Les indicateurs de la saison 2025-2026 montrent des progressions sensibles par rapport aux campagnes antérieures : hausse de 12 % des bovins vaccinés (2,8 millions), +36 % pour les petits ruminants (4,8 millions), prise en charge de 19 millions de volailles contre la maladie de Newcastle, 148 000 carnivores immunisés contre la rage (+50 %) et 1,4 million de poissons protégés, une première action déclarée au niveau national. En outre, 5,3 millions d’animaux ont bénéficié de traitements antiparasitaires et plus de 12 000 vaches ont été inséminées artificiellement. Six vaccins ont été distribués gratuitement, tandis que quatre autres ont reçu un apport financier public significatif afin de réduire les coûts pour les éleveurs.

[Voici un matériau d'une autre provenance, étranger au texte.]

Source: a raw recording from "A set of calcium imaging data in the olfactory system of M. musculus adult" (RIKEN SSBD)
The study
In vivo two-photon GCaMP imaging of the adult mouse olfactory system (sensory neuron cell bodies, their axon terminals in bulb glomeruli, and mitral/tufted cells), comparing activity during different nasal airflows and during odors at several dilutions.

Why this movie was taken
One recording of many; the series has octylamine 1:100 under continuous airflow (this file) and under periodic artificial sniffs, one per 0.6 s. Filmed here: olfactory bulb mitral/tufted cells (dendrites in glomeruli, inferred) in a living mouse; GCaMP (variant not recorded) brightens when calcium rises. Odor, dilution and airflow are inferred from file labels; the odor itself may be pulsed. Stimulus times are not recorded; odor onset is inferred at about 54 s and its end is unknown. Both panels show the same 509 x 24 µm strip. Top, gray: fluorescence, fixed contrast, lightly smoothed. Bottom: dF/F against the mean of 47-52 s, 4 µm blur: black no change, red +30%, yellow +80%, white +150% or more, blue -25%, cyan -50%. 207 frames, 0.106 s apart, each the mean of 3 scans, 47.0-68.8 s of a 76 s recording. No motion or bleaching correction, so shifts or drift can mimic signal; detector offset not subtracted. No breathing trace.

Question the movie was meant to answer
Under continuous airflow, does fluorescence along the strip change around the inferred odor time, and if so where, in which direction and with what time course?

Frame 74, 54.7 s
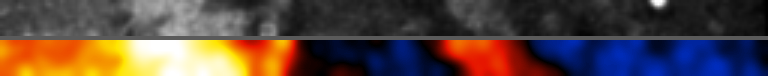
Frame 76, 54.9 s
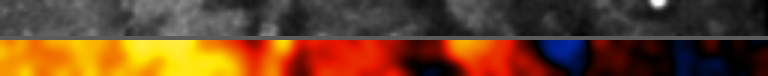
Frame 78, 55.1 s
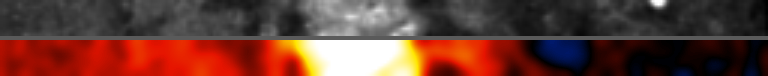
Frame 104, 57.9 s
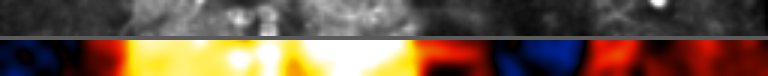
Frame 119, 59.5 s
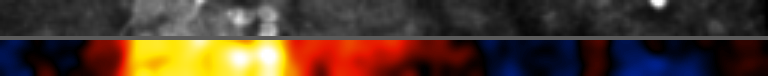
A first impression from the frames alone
Small patch suppressed once per cycle, in antiphase with a glomerulus about 200 µm away. Seen: the patch stays about 5-15% low through most of the response, dips most near first-glomerulus peaks (clear at 57.9 and 59.5 s), returns toward reference in troughs, and rises to +10-15% when the rhythm stops at 60.7 s. Its edges are sharp and its neighbours do not share its time course. The notes find the low patch again in a continuous repeat. Known: periglomerular, short-axon and granule cells can mediate inhibition within and between glomeruli. Inference: this looks like selective, cycle-by-cycle inhibition of a target about 200 µm away, rather than a surround that weakens smoothly with distance. Direct odor inhibition of its own receptor neurons is an alternative.

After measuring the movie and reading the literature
One glomerulus dips as another fires
In one strip of a mouse's smell centre, a single small patch of output-neuron tissue became dimmer during the odor in all four recordings, and in both recordings with steady airflow it dimmed with each pulse that brightened a patch about 250 µm away; the cause was not tested.

The cause first: whether this patch is inhibited by other glomeruli, or loses its own input, could not be tested. No recording of receptor terminals in this field, no drug and no isolated stimulation is available. What follows concerns one patch, one partner glomerulus and four trials of apparently one field.

Seen: during octylamine a patch about 25 µm wide is low in four of four trials, by 14.5% in the main movie and 15 to 34% in the others. A later reference window changes this to 11, 17, 35 and 15%. Under continuous airflow it also flickers at the 0.6 s pulse period, opposite to a glomerulus about 250 µm away: -171° and r -0.91 in the main movie, -167° and -0.83 in its repeat, with the patch lower at the glomerulus's peak in 16 of 16 cycles over the two trials. Tissue shift, detector sag, saturation and black-level clipping do not account for it. Averaging three scans limits timing to about 0.1 s but cannot turn a peak into a dip.

Against a simple story: under periodic airflow the antiphase is absent in two of two trials. The patch stays low while neighbours rise, but what rhythm remains follows those neighbours (r 0.87, 0.86). In one of these trials it first rises by 28% before falling. Nor is the dip private. At the first pulse in both continuous trials every column to the right falls, further than the patch itself, and that tissue is lower at the glomerulus's peaks in six of eight cycles. The neighbours then rebound; the patch mostly does not. Missing excitation may be what singles it out.

In continuous trials the fall begins within 0.1-0.2 s of the first glomerulus's rise and before the bright central one moves, and the first glomerulus alone predicts half the variance across trials. I favour inhibition from early-responding glomeruli at about 55%. The source is not identified; the far-left region rises almost as early. Direct suppression of receptor neurons remains the main rival, since PMC8059884 found suppressed calcium nearly always paired with suppressed glutamate input.

The nearest paper I opened, PMC12236928, shows early glomeruli suppressing the output of later ones. What is left is an instance: a repeated antiphase pair under steady airflow. The probable source paper and the closest title, Economo 2016, could not be read, so even that may be in print.

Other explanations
1. Octylamine directly suppresses the receptor neurons feeding this glomerulus, pulse by pulse (about 25%). For: PMC8059884 found suppressed M/T calcium nearly always paired with suppressed glutamate input; a pulsed suppressor would give the same cycle-locked dips. Untested: no receptor-terminal movie. The wide first dip fits a circuit effect better but does not exclude this.
2. Tonic suppression plus the patch's own late excitation, half a cycle after g1 (about 15%). For: neighbours lag g1 by about 86-98°, late maxima pass baseline, and right-hand tissue adds to the fit. Against: in continuous trials the first move is downward, at g1's rise.
3. Loss of the patch's airflow-driven tone. In periodic trials the change vector is nearly opposite to the patch's own rhythm (-75° against 85°; -127° against 6°), so those trials cannot tell this from inhibition. It cannot make the continuous antiphase, where there is hardly any baseline rhythm.
4. Motion, focus or detector sag (about 3%): blob-edge and shift controls, checks.
5. Blood-related darkening (about 2%): not tested directly; 0.6 s cycles and an 11 µm edge speak against it (inference).

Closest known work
Nearest opened: PMC12236928, preprint (passages). Same: M/T cells of later glomeruli are suppressed by earlier ones, from about 30 ms and for over 180 ms. Differs: optogenetic probing within a sniff. Left as new: a pulse-by-pulse antiphase pair over successive odor pulses under steady airflow, lost under pulsed airflow, in one patch.
- PMC6597857 (passages). Same: phasic inhalation-linked suppression in GCaMP6f, 9% of mitral and 2% of superficial tufted responses. Differs: somata, 0.25 Hz, no paired glomerulus.
- PMC8059884 (passages). Same: suppressed glomerular M/T calcium. Differs: points to reduced glutamate input, against my favoured cause.
- PMC6367436 (passages). Same: sparse inhibition independent of distance up to 1 mm, plus weak broad inhibition. Differs: spikes, optical stimulation.
- PMC11908152 preprint (passages). Same: suppressed M/T glomeruli grow with excitation. Differs: concentration series, no phase.
- PMC3610170 (passages): no such antiphase in passages seen.
- Not open: Economo 2016 PMC6474342, selective inhibition among glomeruli, perhaps nearest by title; Diaz-Quesada 2018 PMC5830510. Either may already show this.

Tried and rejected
Rejected by measurement: tissue shift, detector sag and saturation, black-level clipping and choice of F0, g2 as trigger in continuous trials.
Could the processing have made it? Each frame averages 3 scans, 0.106 s, so a 0.6 s cycle has about 6 samples; this sets the timing limit at about 0.1 s but cannot invert a phase. Light smoothing and scattered light from bright g1 or g3 would add in-phase signal, not a dip; spread could widen the zone into the dark gap. Offset not subtracted shrinks percentages. The 24 µm strip crops the patch, so its full outline and whether it is one glomerulus are unknown, and unimaged glomeruli may drive it. Native 28 Hz scans were not available.
Came out against the reading: periodic antiphase absent; wide first dip and partly shared timing; initial rise in Oca_23. With one patch, the claim is not extended to other glomeruli. Subtracting the extrapolated sniff rhythm gave changes opposite to g1, but rival 3 predicts the same, so no weight is given. One script failed and was corrected.
My first version gave 'nine of nine' using only the following trough and omitted that the right side was lower in 6 and 7 of 9 cycles by that measure; the count is now against both troughs. It also put g2's full engagement at 0.6 s or more; g2's start is 0.3-0.4 s after g1.

Une stratégie publique centrée sur l’accès aux services et la modernisation

Les autorités présentent la subvention comme un instrument majeur pour lever la barrière financière à l’adoption des pratiques sanitaires. En rendant l’immunisation et certains traitements davantage accessibles, l’État vise à diminuer les pertes économiques liées aux épizooties et à améliorer la productivité des exploitations. Les opérations d’insémination artificielle menées pendant la campagne s’inscrivent également dans une logique d’amélioration génétique du cheptel.

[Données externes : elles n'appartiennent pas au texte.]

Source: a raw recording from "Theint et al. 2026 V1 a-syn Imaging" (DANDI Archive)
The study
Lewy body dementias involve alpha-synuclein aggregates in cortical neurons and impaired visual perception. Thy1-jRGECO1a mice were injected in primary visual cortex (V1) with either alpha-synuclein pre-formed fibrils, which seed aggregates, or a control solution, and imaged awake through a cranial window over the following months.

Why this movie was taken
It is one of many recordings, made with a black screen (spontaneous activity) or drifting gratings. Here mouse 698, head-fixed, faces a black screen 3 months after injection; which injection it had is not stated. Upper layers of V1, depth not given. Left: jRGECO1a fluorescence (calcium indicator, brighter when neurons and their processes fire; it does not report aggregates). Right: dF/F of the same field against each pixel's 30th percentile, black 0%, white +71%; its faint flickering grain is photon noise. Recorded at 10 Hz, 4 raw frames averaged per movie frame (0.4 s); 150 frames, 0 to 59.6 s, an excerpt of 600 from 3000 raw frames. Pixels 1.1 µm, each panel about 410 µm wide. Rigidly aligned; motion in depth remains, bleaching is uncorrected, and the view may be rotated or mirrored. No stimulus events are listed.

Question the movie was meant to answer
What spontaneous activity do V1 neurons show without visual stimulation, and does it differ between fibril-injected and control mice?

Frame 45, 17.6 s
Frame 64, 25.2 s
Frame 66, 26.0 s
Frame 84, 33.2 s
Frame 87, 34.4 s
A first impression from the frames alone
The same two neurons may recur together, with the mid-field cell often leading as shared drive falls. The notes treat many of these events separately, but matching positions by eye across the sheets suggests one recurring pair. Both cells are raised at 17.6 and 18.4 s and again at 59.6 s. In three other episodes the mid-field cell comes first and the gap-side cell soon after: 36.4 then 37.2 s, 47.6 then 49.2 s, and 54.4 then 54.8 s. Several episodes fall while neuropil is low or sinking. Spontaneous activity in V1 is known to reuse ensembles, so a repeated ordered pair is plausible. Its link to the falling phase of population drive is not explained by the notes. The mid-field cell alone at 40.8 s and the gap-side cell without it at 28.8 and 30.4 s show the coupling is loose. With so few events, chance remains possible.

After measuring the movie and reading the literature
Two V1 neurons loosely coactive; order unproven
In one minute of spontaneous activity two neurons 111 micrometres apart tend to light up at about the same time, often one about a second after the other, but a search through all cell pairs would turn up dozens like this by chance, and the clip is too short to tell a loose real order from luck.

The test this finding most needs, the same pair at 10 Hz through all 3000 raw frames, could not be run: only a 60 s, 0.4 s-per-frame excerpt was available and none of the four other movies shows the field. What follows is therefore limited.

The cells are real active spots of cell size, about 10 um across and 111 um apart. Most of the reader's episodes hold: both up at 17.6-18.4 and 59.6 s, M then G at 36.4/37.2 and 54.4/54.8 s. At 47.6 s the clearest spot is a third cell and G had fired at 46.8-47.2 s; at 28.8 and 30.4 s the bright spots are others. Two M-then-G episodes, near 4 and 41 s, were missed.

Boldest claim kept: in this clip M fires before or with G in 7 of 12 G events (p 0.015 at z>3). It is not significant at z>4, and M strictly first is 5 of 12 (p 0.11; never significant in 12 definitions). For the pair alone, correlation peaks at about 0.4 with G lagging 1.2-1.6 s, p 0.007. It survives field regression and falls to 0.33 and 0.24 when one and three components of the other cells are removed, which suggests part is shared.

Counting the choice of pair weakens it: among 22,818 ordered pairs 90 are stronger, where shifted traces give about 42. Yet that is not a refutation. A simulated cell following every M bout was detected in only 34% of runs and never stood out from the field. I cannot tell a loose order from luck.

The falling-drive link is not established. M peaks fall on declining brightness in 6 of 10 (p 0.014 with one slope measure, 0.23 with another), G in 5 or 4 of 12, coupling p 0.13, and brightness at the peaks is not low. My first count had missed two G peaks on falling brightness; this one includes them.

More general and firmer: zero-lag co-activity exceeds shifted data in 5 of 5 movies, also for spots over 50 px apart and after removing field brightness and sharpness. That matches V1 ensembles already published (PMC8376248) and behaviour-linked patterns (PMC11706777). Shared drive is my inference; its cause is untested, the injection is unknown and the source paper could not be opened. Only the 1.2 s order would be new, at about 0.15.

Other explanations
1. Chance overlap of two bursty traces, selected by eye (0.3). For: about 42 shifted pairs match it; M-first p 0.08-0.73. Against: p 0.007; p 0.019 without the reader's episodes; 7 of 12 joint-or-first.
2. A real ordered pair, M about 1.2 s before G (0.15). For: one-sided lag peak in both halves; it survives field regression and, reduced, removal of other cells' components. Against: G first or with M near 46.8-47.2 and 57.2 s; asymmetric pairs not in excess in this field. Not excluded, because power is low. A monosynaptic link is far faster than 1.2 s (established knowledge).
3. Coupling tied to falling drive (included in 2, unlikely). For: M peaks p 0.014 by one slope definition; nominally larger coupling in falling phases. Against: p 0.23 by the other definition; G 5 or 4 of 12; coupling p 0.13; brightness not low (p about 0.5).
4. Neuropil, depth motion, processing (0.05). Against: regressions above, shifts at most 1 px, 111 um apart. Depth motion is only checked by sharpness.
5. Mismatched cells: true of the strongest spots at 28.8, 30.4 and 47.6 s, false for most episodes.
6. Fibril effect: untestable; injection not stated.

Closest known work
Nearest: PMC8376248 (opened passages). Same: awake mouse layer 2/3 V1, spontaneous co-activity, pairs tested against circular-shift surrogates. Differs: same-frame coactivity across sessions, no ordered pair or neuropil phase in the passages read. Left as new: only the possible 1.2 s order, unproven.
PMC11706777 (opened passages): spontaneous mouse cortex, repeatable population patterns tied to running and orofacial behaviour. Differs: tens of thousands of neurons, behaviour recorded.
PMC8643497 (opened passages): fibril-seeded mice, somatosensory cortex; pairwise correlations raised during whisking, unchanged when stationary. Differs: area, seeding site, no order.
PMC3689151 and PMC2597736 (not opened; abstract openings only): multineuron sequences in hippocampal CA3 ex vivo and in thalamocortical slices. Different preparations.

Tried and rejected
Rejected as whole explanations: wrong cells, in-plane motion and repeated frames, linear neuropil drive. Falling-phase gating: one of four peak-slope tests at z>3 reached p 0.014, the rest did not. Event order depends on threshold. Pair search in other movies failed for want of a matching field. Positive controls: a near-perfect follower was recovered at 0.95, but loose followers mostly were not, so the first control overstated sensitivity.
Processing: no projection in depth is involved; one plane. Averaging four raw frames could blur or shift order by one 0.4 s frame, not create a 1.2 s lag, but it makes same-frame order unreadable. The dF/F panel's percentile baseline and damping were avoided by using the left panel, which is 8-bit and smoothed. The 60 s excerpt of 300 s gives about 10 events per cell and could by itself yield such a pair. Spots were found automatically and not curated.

L’élevage demeure, au Burkina Faso, une source de revenus essentielle pour de nombreux ménages ruraux et joue un rôle de filet de sécurité en période de crise agricole. Les responsables insistent sur l’impact potentiel de meilleures performances sanitaires sur l’accès aux marchés, y compris à l’exportation, où les exigences en matière de certification et de traçabilité sont de plus en plus strictes.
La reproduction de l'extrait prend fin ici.